[gamebabble] Final Fantasy Fables: Chocobo's Dungeon (Wii)

Jan 27, 2009 21:25

It's been awhile since I wrote one of these reviews, probably because it's been awhile since I finished an RPG.  I'm not really up for going into this level of essay with platformers. Anyhow...


Story

Cid, an inventor/adventurer, and his partner Chocobo are searching the world for an artifact known as "timeless power" which Cid hopes to use to build an airship. They find it in a mysterious dungeon, but it is taken from them by Cid's rival Irma. All three are hit by a random plot device, and, along with Irma's chocobo companion Volg, are drawn into a town called Lostime.

Everyone in Lostime has lost their memory, and Chocobo decides that he will retrieve the townspeople's memories, which just happen to be buried in their minds in the form of roguelike dungeons. In the course of his adventures, Chocobo meets a young girl named Shirma, who becomes the main side character, and a baby named Raffaelo, who matures very quickly into a teenager and who has a terrible secret.

The plot of Chocobo's Dungeon had potential in the form of the question: "If someone's memories are bad, might it not be better for them to not remember at all?" There are hints that what happened in Lostime in the past was horrible enough that someone might wish to forget it. However, any bite this theme might have had is completely lost by the end (no more spoilers!). But I have to give it its props in that other roguelikes I've seen don't have a plot to speak of.

Gameplay

As mentioned in the plot section, Chocobo's Dungeon is a "roguelike" game. There is a central town where you interact with the townspeople and do your inventory management, but the bulk of the action takes place in randomly generated halls and rooms with monsters, items, and traps scattered around. There are boss fights at the end of the major dungeons, some easy, some challenging. Chocobo learns a nice handful of jobs as rewards for completing dungeons.  These jobs are in the same vein as other FF job systems:  Black Mage is an elemental damage/kiting class, White Mage can live through almost anything, Knight is a toe-to-toe fighter with high defense, and so on.

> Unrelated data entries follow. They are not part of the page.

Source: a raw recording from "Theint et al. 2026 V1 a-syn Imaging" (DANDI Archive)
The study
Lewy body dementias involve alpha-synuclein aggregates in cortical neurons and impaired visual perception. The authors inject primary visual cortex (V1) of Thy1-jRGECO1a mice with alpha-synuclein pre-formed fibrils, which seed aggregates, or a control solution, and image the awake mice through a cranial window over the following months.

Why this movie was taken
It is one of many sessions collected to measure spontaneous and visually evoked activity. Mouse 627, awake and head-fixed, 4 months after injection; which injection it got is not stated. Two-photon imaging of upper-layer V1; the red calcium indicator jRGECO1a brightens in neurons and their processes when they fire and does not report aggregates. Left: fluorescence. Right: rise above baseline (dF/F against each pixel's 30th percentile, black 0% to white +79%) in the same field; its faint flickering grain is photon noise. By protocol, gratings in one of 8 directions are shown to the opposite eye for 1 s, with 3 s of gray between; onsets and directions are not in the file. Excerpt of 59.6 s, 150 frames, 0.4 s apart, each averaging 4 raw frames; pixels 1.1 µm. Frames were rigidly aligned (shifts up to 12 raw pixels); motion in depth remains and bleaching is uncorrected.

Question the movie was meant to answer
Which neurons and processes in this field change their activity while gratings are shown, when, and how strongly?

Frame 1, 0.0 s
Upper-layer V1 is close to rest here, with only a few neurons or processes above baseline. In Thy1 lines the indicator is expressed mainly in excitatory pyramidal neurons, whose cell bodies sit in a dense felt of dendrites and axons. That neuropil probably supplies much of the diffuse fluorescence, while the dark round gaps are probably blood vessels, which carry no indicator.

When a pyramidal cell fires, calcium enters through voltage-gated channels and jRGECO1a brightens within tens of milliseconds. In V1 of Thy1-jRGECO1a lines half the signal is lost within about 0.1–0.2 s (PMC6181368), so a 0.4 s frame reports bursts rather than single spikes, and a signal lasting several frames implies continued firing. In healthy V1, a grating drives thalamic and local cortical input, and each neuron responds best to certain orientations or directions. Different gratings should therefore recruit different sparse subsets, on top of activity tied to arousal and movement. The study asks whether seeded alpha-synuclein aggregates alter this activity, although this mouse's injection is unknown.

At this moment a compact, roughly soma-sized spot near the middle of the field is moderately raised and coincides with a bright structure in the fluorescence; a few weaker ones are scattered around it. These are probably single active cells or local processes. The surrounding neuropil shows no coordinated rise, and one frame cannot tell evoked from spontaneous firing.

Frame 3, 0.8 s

In addition to the regular dungeons, there are "challenge" dungeons which limit Chocobo in some way. Some have level caps, some reduce him to 1HP (!), and in some he is moving in darkness. You can never bring your precious stock of items into these dungeons, and must rely on your job skills, items you find in the dungeon itself, and caution to get you through.

If Chocobo is defeated, he loses all but his currently equipped items and the gil he is carrying, but keeps his earned levels--both his base level and his job levels. You're given huge amounts of safe space to put your extra items into, so even if you choose not to reset when you lose, you could probably bring yourself back up to speed quickly.

I thought it was well put together, but found that, after about the halfway mark, the dungeons were too easy.  You are given a larger and larger pool of items and job abilities as you move along, but the monsters don't increase in density or difficulty.  Items shore up any class's lacks--for example, any job can do a Black Mage's Blizzard or Drain spells, or a White Mage's Protect and Shell, with scrolls that stack to 9 in a single inventory slot.

I didn't play all the jobs to the max, not even close, but at least four had some form of HP recovery, MP recovery, and/or high-damage attack/spell.  Your gear was not limited by class, and in your travels you are likely to find items that can counter any status effect the monsters can throw at you, even the thornier ones like sleep and confusion.  And you can always bring potions and ethers in with you.  In any case, between items, gear, and the abilities themselves, the jobs started to seem the same aside from general ATK or DEF after awhile.

Look and Feel

There is a "jigsaw puzzle piece" visual motif throughout Chocobo's Dungeon--Lostime is surrounded by what looks like a force field made of puzzle pieces, each character's memory comes back in a scene with their portrait framed by drifting puzzle pieces, and so on. It's pretty neat. Each dungeon has its own distinct "look."  One has clockwork gears in the walls and background, another is watery and green.  It's all pretty, although in static camera angles where Chocobo is in the middle-to-long distance, things can look grainy or dim.

The less said about the voice acting, the better. It is noticeably bad, and I'm not a person who pays much attention to voice acting.

The developers decided to use favorite pieces from many or all of the mainline FF games for their background music. I recognized themes from FFV, VII and even XI among the game's tunes. I'm torn about this: on one side, they chose some of my favorites, which made me smile, and they were used in appropriate situations. But, at the same time, isn't that a bit cheap? Couldn't they come up with some new stuff aside from a couple of pop songs?

One final thing I must mention are what I call the "cute points." These are clickable spots where nothing happens except Chocobo does something monstrously cute!!

*****

I love dungeon-crawlers, and cute things, so I enjoyed Chocobo's Dungeon from start to finish. But although I liked it, it could have done a lot more. More meat in the combat or storyline, more attention paid to the voice acting (a fault of the US production company), or something truly new in the second half. Fun, but not a masterpiece. 6/10, two stars on Backloggery.